Its only Bharat Electronics Ltd (BEL) , another defence PSU, which is as or more efficient than HAL and has the size of operations which are meaningful for comparison. Also, BEL is the only other entity which finds place amongst Top 100 defence companies of the world apart from HAL. So, what we did is we ran a detailed comparison of both, HAL & BEL on varied operational and business parameters across last 24 years to check whether BEL has outperformed HAL in any or many aspects. Refer following table where we have detailed 23, 20 ,15, 10 & 5 years’ CAGR of varied financial/operational parameters as also 24,20,15,10 & 5 years’ Average of varied paramters :

As can be seen from above,

– if we look at Revenue CAGR, BEL has outperformed HAL in last 5 years, however, on a long term basis, HAL has been an outperformer (this aspect will be more clearer in single-single 24 years’ YoY comparison detailed afterwards in next table).

– On absolute EBITDA CAGR front, again BEL & HAL are neck-to-neck on long term basis but in last 5 years BEL is a clear winner. However, here, if we look closely then, in two time-periods, viz., 15 Years CAGR & 10 Years’ CAGR, HAL outperformance has been significant, almost double that of BEL ; two things play part in this, first – its the actual period and its base which matters and second — the segment both the companies cater to, viz., defence, wherein once contract is booked its of larger value and has multi-year execution cycle and when major delivery periods of your order-book is there you wiill get operational efficiences and your EBITDA will get a boost and in other periods when the order is under execution it will be dull.

– Hence, these companies are best compared on a long-term basis and it is to be checked whether they are faltering on their traditional operational parameters like margins and all and here, both HAL and BEL are spot on as if we look at 24, 20, 15, 10 & 5 Years’ Average EBITDA margin of each, they are same with just a difference of 50-100 basis points here and there.

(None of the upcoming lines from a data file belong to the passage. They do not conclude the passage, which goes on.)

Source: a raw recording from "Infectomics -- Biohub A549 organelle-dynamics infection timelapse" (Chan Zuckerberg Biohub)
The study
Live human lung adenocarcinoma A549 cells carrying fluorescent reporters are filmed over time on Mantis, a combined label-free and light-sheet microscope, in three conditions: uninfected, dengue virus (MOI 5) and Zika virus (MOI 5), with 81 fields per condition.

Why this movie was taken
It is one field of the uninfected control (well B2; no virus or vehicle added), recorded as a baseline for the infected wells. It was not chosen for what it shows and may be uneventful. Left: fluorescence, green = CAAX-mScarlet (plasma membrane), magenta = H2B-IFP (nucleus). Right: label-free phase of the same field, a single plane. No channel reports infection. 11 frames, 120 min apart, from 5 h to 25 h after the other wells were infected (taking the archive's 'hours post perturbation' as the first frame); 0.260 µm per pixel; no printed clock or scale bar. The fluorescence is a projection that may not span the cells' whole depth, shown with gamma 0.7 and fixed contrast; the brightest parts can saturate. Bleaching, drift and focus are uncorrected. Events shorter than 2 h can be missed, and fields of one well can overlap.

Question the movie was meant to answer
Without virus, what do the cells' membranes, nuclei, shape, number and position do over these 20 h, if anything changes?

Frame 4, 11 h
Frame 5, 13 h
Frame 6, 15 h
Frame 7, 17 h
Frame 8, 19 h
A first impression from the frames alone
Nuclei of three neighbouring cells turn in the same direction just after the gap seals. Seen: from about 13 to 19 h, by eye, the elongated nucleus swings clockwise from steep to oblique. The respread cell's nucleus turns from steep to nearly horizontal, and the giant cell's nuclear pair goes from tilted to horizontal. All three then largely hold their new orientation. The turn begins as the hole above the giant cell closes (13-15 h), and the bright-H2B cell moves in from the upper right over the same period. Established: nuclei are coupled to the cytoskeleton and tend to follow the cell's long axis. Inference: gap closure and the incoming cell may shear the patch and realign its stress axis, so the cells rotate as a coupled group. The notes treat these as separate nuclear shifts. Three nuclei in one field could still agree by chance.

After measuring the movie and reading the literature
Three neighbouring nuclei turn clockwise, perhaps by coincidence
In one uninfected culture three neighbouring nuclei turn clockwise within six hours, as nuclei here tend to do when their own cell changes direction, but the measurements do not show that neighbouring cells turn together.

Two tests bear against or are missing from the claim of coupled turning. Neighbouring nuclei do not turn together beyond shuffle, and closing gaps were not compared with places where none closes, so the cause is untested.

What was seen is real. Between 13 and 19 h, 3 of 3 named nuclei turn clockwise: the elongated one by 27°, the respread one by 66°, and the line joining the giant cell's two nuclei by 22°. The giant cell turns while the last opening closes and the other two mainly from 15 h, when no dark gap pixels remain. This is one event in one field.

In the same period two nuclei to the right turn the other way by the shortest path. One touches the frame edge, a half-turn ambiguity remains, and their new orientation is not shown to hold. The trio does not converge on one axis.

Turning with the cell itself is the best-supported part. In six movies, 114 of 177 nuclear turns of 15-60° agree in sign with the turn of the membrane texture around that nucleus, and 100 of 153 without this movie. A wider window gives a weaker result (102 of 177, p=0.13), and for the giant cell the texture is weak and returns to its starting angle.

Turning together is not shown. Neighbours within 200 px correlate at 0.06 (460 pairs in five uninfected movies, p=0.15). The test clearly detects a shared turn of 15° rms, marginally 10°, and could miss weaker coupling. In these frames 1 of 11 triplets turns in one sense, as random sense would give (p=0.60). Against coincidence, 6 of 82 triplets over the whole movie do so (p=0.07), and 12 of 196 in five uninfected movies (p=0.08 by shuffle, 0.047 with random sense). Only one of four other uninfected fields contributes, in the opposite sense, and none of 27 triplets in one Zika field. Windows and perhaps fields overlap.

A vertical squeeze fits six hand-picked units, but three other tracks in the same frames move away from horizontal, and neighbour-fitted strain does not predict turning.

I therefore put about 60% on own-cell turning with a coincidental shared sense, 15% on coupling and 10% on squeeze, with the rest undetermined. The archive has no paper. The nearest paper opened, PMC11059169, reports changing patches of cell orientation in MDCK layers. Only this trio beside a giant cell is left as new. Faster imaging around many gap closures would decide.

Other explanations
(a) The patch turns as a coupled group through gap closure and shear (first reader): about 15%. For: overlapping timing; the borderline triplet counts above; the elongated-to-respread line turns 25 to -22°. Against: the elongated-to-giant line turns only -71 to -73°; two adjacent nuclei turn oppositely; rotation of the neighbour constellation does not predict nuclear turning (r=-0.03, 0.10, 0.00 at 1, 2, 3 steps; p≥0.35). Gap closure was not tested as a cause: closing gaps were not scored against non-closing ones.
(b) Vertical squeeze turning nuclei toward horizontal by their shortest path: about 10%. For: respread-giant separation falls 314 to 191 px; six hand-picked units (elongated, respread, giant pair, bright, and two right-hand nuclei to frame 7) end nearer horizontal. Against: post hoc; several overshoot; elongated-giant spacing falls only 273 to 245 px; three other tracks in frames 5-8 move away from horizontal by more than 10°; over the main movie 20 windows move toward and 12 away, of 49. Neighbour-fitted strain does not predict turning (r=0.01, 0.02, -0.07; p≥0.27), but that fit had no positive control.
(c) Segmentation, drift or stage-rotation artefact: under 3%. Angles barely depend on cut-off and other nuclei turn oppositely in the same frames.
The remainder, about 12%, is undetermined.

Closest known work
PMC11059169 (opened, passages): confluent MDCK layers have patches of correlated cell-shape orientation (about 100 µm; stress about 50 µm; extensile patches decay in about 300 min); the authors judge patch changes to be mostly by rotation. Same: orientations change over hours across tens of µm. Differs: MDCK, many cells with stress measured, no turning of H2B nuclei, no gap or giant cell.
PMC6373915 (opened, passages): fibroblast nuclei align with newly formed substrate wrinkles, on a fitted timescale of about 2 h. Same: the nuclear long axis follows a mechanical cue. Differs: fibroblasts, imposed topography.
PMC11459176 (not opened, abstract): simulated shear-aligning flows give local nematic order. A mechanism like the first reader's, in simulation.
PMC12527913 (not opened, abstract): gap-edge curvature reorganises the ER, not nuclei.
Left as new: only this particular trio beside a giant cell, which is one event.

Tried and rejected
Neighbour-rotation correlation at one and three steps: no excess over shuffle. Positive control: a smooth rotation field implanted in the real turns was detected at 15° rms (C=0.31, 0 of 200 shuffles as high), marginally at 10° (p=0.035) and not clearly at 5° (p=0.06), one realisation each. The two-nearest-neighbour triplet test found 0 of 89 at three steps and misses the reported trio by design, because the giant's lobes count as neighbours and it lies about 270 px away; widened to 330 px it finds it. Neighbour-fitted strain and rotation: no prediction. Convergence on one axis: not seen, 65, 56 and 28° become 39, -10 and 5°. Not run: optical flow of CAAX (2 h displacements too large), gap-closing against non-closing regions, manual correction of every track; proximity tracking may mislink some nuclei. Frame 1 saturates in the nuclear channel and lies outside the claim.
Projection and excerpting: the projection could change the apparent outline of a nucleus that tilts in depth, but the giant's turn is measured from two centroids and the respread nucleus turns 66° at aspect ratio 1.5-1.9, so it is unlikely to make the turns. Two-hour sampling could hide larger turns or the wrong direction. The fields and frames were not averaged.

– Thus, what we here need to note is HAL’s business gives it an EBITDA margin of 11 % on a steady-state basis over long term whereas BEL is in a business which gives it an EBITDA margin of 16 % on a steady-state basis over long term — in some fiscal periods HAL & BEL’s margins will shoot up 200-500 basis points from steady-state and in some periods it will shoot down to a similar extent based on the delivery of the orders but on a steady-state if we will look in hindsight, it will not deviate from steady-state.

– If we look at PBT & PAT CAGRs the story is almost similar as explained above wherein BEL has outperformed HAL in last 5 years but both are neck-to-neck in Average PBT & PAT Margins achieved. Here, one intersting thing to note is the disappearance of margin difference of 500 basis points that is otherwise existent in EBITDA, with HAL PBT & PAT margins being similar to BEL in all periods whether you look at 24, 20, 15, 10 or 5 Years’ Average. This is because customer counts in its product pricing the benefits that HAL or BEL are going to derive from the cash advance they give at the time of placing the order.

– R&D Expenditure – if we look at ‘absolute amount spent’ CAGR then BEL seems to be outperforming HAL in almost all periods but, here again if we look at average of ‘R&D expenditure as % of Sales’ HAL seems to be more consistent with BEL only increasing its spend over last 5 years to come close to HAL but HAL consistently spending higher amount w.r.t. Revenues.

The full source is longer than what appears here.